Investment activity declining, industrial modernization stalling in Russia, FISU reports
This was reported by the Foreign Intelligence Service of Ukraine (FISU), according to Ukrinform.
By the end of 2025, Russia’s foreign trade showed further degradation amid unfavorable price conditions and continuing restrictions.
Key factors included a drop in global energy prices and the impact of oil production quotas under OPEC+ agreements, which directly hit the country’s main source of foreign exchange earnings.
The share of fuel and energy products in the export structure declined to 54.9% from 61.6% a year earlier, underscoring the weakening of the energy sector. An additional negative signal was a 10.3% drop in exports of food products and agricultural raw materials, indicating a loss of positions even in segments previously considered relatively resilient.
“The decline in imports was first of all due to an 8.7 % decrease in imports of investment goods – machinery, equipment, and vehicles. This directly indicates a slowdown in investment activity and a deterioration in the prospects for industrial modernization,” the intelligence service noted.
Against this backdrop, growth in imports of mass consumer goods, particularly food products (+14.2%) and chemical industry products (+2.6%), appears to be a forced compensation for internal imbalances rather than a sign of economic recovery.
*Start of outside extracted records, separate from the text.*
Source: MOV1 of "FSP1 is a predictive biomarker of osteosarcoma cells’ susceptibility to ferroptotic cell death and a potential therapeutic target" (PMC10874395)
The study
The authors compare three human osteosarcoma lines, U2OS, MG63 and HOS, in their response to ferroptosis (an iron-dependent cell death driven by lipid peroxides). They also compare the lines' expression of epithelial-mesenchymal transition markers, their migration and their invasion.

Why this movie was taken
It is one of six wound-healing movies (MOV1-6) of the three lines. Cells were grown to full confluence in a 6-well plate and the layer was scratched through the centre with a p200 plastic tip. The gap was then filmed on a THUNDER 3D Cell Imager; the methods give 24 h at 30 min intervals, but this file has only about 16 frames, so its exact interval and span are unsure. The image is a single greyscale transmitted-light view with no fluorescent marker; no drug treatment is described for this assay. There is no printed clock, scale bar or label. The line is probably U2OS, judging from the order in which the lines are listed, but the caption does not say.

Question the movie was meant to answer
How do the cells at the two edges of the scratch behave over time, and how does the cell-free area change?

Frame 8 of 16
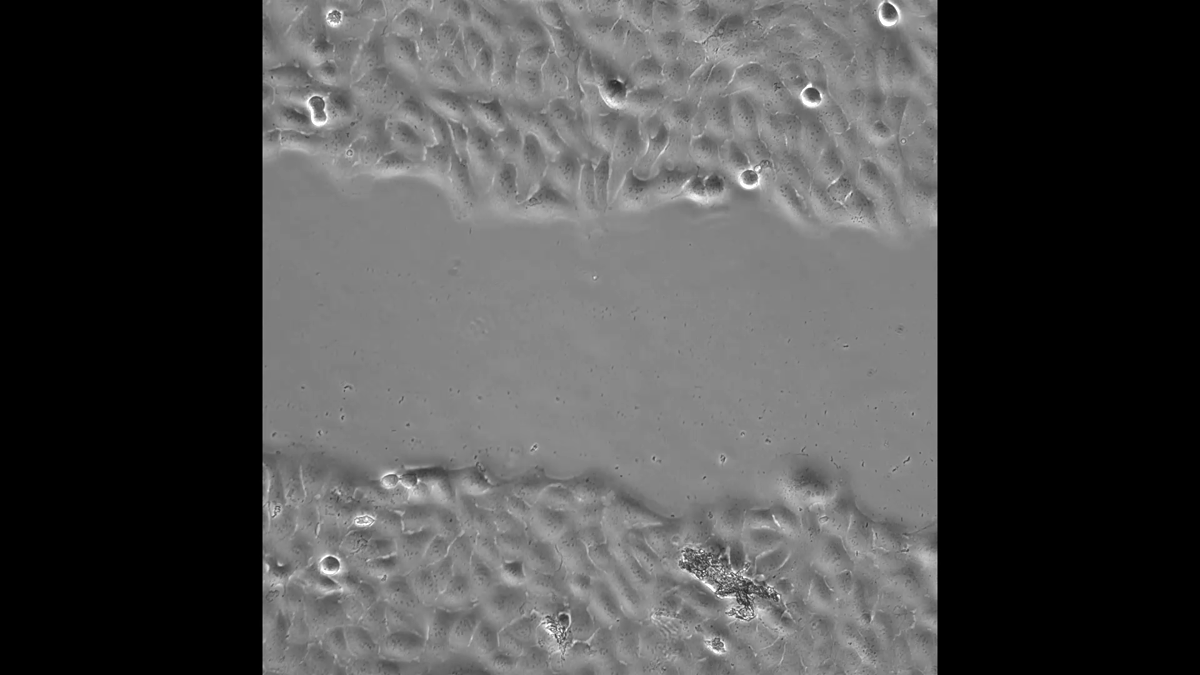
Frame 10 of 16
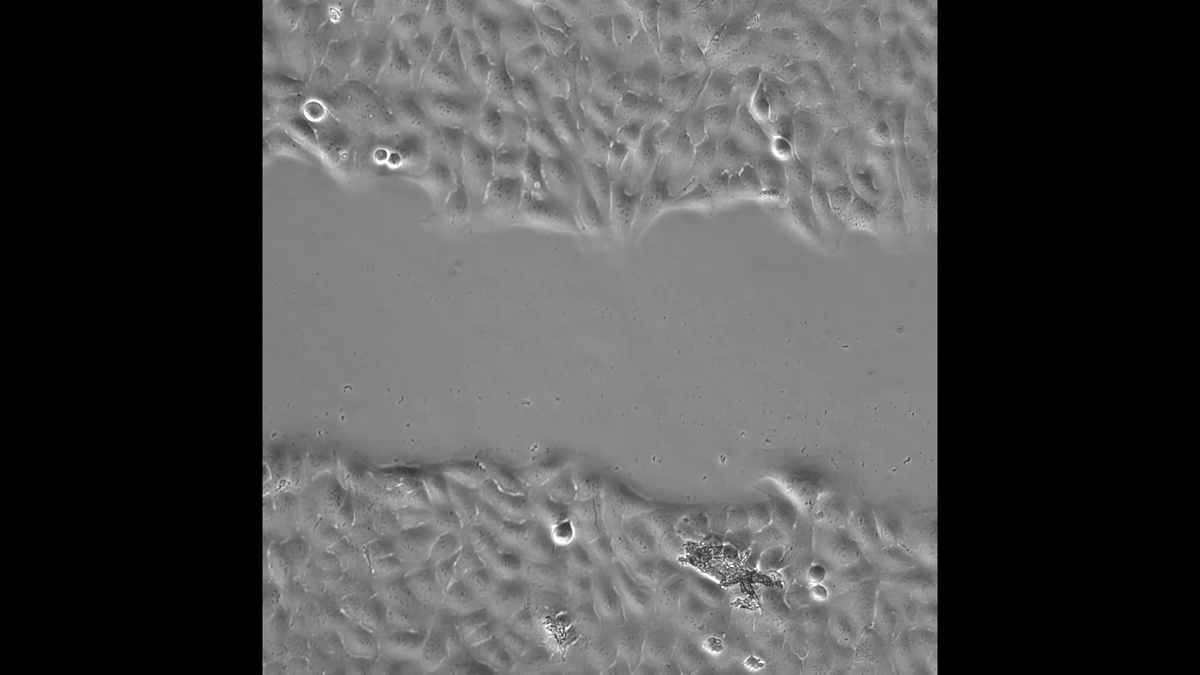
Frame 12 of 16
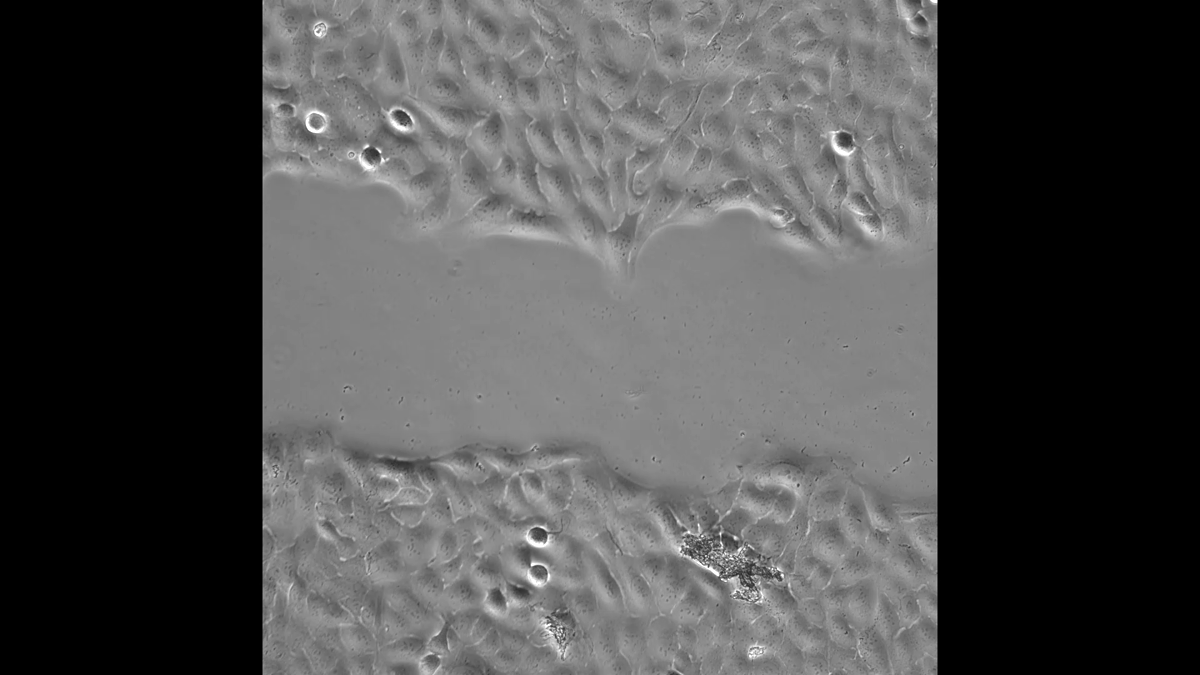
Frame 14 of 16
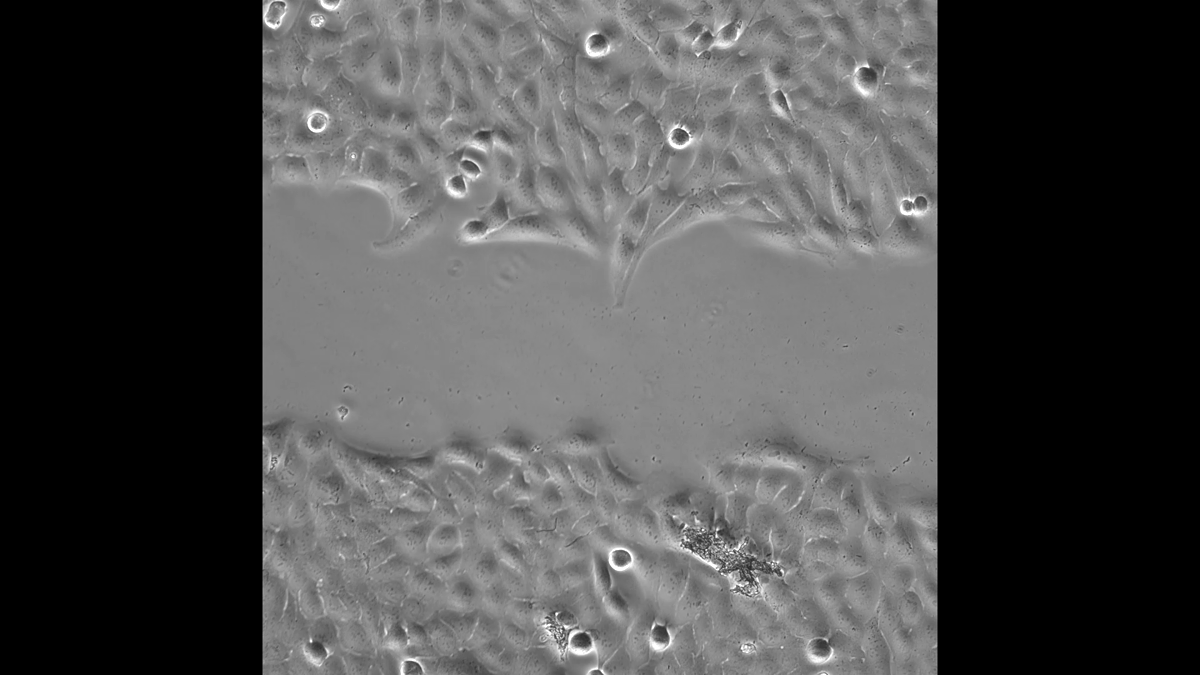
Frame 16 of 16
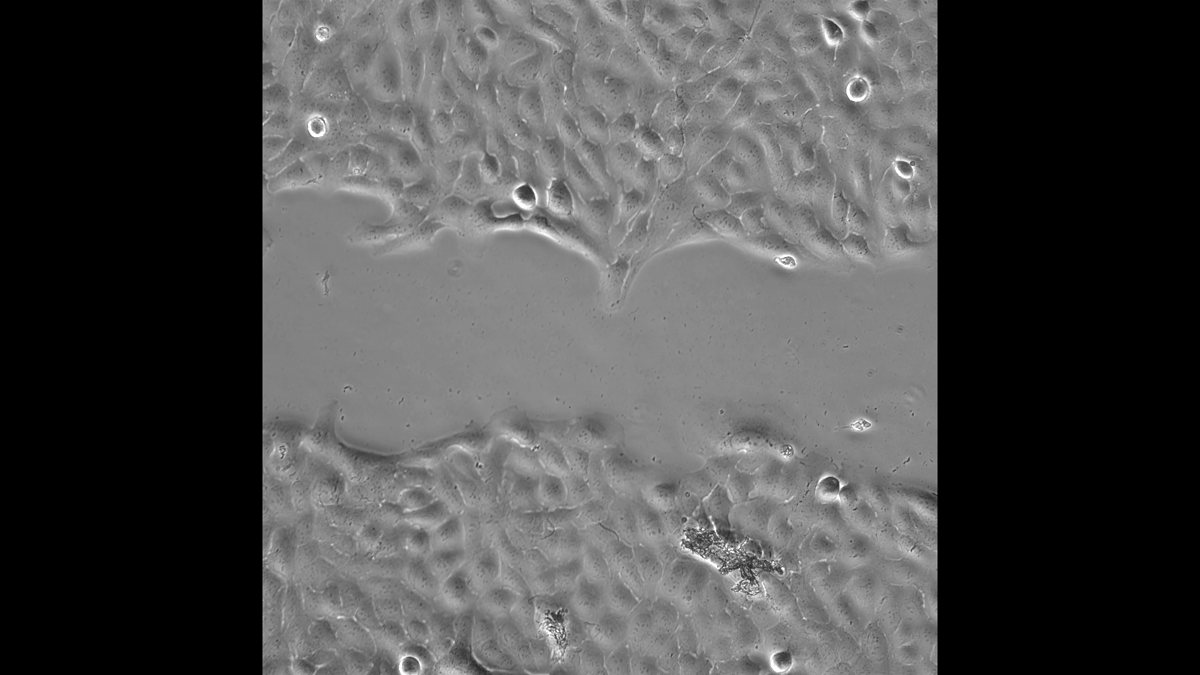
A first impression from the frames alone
Division and rounding coincide with arcs that form, hold and recoil. Seen: on the right, an edge cell rounds and gives way to two cells at frames 7-8, then a smooth arc with cells lying along it appears by frame 9, hardly advances for several frames, and moves forward after about frame 13. On the left, the arc draws back slightly and becomes thick and bright at frame 16 as two cells round behind it. Inference: the margin may carry tension that bends it into an arc when local traction fails and pulls it back when followers round. The delay on the right suggests that a lost edge cell changes margin shape for longer than mitosis itself. Two cases cannot show cause.

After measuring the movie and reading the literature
Rounding cells do not predict wound-edge arcs
In a scratched sheet of bone-cancer cells, hollow arcs of the edge appear near dividing cells and one slips back slightly, but in two films only 2 of 14 new arcs followed or coincided with a hand-listed rounding cell nearby, no more than chance, so a link is not supported though a weak or brief one is not excluded.

The proposed cause could not be tested: there are no reporters, force maps, cuts or division block. What can be tested is timing and frequency, and neither supports the link.

The events themselves are mostly there. On the right, an edge cell contracts in frame 7 and two bodies lie there in frame 8, with a second rounded cell at the coming apex. But the recess had begun: its depth rose from 1.5 px in frame 5 to 12.2 in frame 6, as the flank moved ahead, and reached 33 by frame 13. The apex was nearly still in frames 6-9, slow until frame 14, then caught up, partly because the flank swept across it. On the left, the arc retreats 6-8 px between frames 15 and 16 while a neighbouring stretch advances; drift is below about 1 px. Two cells are rounded just behind it. This is one event in the last frame.

I then counted in both U2OS movies. Nine of 23 lasting concavities existed at the first scored frame. Of the 14 that began later, 2 had a hand-listed rounding nearby in the same or two previous frames, where chance gives 3.55; 2 of 28 roundings were followed by a new arc. Looser automatic calls gave 8 of 14, where chance gives 7.94. Depth did not rise after rounding more than at random sites, although planted dents were detected. Retreats occurred in 10 of 162 windows near rounding and 25 of 606 elsewhere, p 0.29.

Some results point the other way. In MOV1 the edge lagged while cells rounded (p 0.002, n 22), and rounding sites were more concave in one subset (p 0.025). MOV2 did not repeat this. Automatic sites were already concave before rounding (p 0.04). Edge steps near rounding were slightly slower (p 0.069). A weak or brief effect therefore remains open; events were listed unblinded and frames are probably 1.6 h apart.

The best reading is a cohesive edge whose advanced points leave hollow stretches behind: 9 of 14 onsets were flank-led, 4 began with a lagging apex, and 1 was neither. Concave stretches later advanced faster, as reported in MDCK gaps, though regression to the mean could do this. Tension along such an arc should pull it forward, so the left recoil would need pull from behind or lost grip (inference).

The paper's Fig. 2B shows the arcs but measures only area; all four supplements were read.

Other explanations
(A) Rounding removes traction and leaves a recess that outlasts mitosis (about 15%). For: second rounded cell at the right apex in frame 8; MOV1 lag at rounding; a lower-left pair at x about 390-407 in frames 7-8 precedes a deepening recess (-12, -8, 0, 5, 8, 9, 18). Against: right onset precedes rounding; the lower-left recess is first scored at frame 6, though an automatic call lies near it; 2 of 14 arcs and 2 of 28 roundings fit; edge rounding at x 558 in MOV2 frame 7 leaves a flat edge.
(B) Followers that round pulled back the left arc at frame 16 (about 40% for that one event). For: same place and interval, thick bright edge, hole behind. Against: one event, last frame; retreats not significantly commoner near rounding.
(C) The left edge cells were themselves contracting or about to round (about 30% for that event). For: thick bright strip. Not separable.
(D) Actomyosin cable in the arcs (about 50%, compatible with the best explanation). For: smooth shape, tangential cells; stretches at least 9 px concave advanced 5.5 px more than the margin over two frames, n 153, against -2.1 for convex ones, n 147. Against: regression to the mean can give the same; no marker; by sign it does not explain recoil.
(E) Drift, focus or segmentation (about 3%). Drift excluded; recoil found by edge and ridge measures.

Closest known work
Nearest: PMC4510701 (opened at passages). In MDCK gaps, protruding stretches advance slowly and wait for neighbours, tissue-concave stretches carry cables and move faster, and a purse string can move the edge forward or back by local geometry; spontaneous wound curvatures show the same actin pattern. Same: arcs between points and late catch-up. Differs: markers, another cell type, no division tested in passages read; our right apex first stalled.
PMC12527913 (opened at passages): convex edges crawl, concave edges move by purse string, including natural gaps; division not covered in the passages returned.
PMC10482382 (opened at passages): actin cables at concave and adhesions at convex MDCK fronts.
PMC6110746 (opened at passages): followers pull on margin cells; stretch-induced protrusions retract after about 60 min. Relevant to pull from behind, without rounding.
Not opened, abstracts only: PMC4696517 and PMC7423972 (forces of mitotic rounding), PMC3053312 (crawling closes MDCK wounds).
Left as new: only the single left recoil beside rounding followers. I found no paper on that, in a search limited to open PubMed Central abstracts.

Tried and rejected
Two first segmentations were coarse or leaked through debris; the third was checked by overlay. A check gave no output and was rerun lighter as a check. MOV1 lag at rounding (p 0.002) was not accepted as general because MOV2 and automatic calls did not repeat it. Automatic calls gave faster advance over four frames after rounding (+5.3 against +0.7, p 0.019), opposite to the proposal; not accepted, being one of many uncorrected tests. Large lower-right retreats (-27, -34 px, frame 12) follow a floating object in the frame 11 edge and are artefacts. The automatic detector also marks bright edge halos and debris. I corrected an error of mine in the first version: the x 800 values for frames 5-8 are 206, 224, 233, 236.

China remains Russia’s largest trading partner, accounting for about 27% of exports and 45% of imports, in line with 2024 levels. At the same time, bilateral trade with China recorded a 7.6% decline in oil exports and an 11% drop in coal exports, further weakening Moscow’s position even in this key direction.
According to intelligence officials, these indicators reflect a gradual and painful structural transformation of the Russian economy under pressure from Western sanctions.
A significant decline in oil and gas exports reduces foreign exchange earnings and increases the vulnerability of the federal budget to market fluctuations. The growth in exports of chemical products and metals is limited and temporary in nature and cannot compensate for the losses in the energy sector.
At the same time, the decline in imports of industrial equipment will hamper industrial renewal and delay economic recovery. Growing dependence on Beijing further reinforces an asymmetric foreign trade model, in which China increasingly serves not as a sales market but as Russia’s main supplier of industrial products.
As previously reported by Ukrinform, Russia’s economy is rapidly heading toward recession – a fact acknowledged even by analytical structures close to the Kremlin.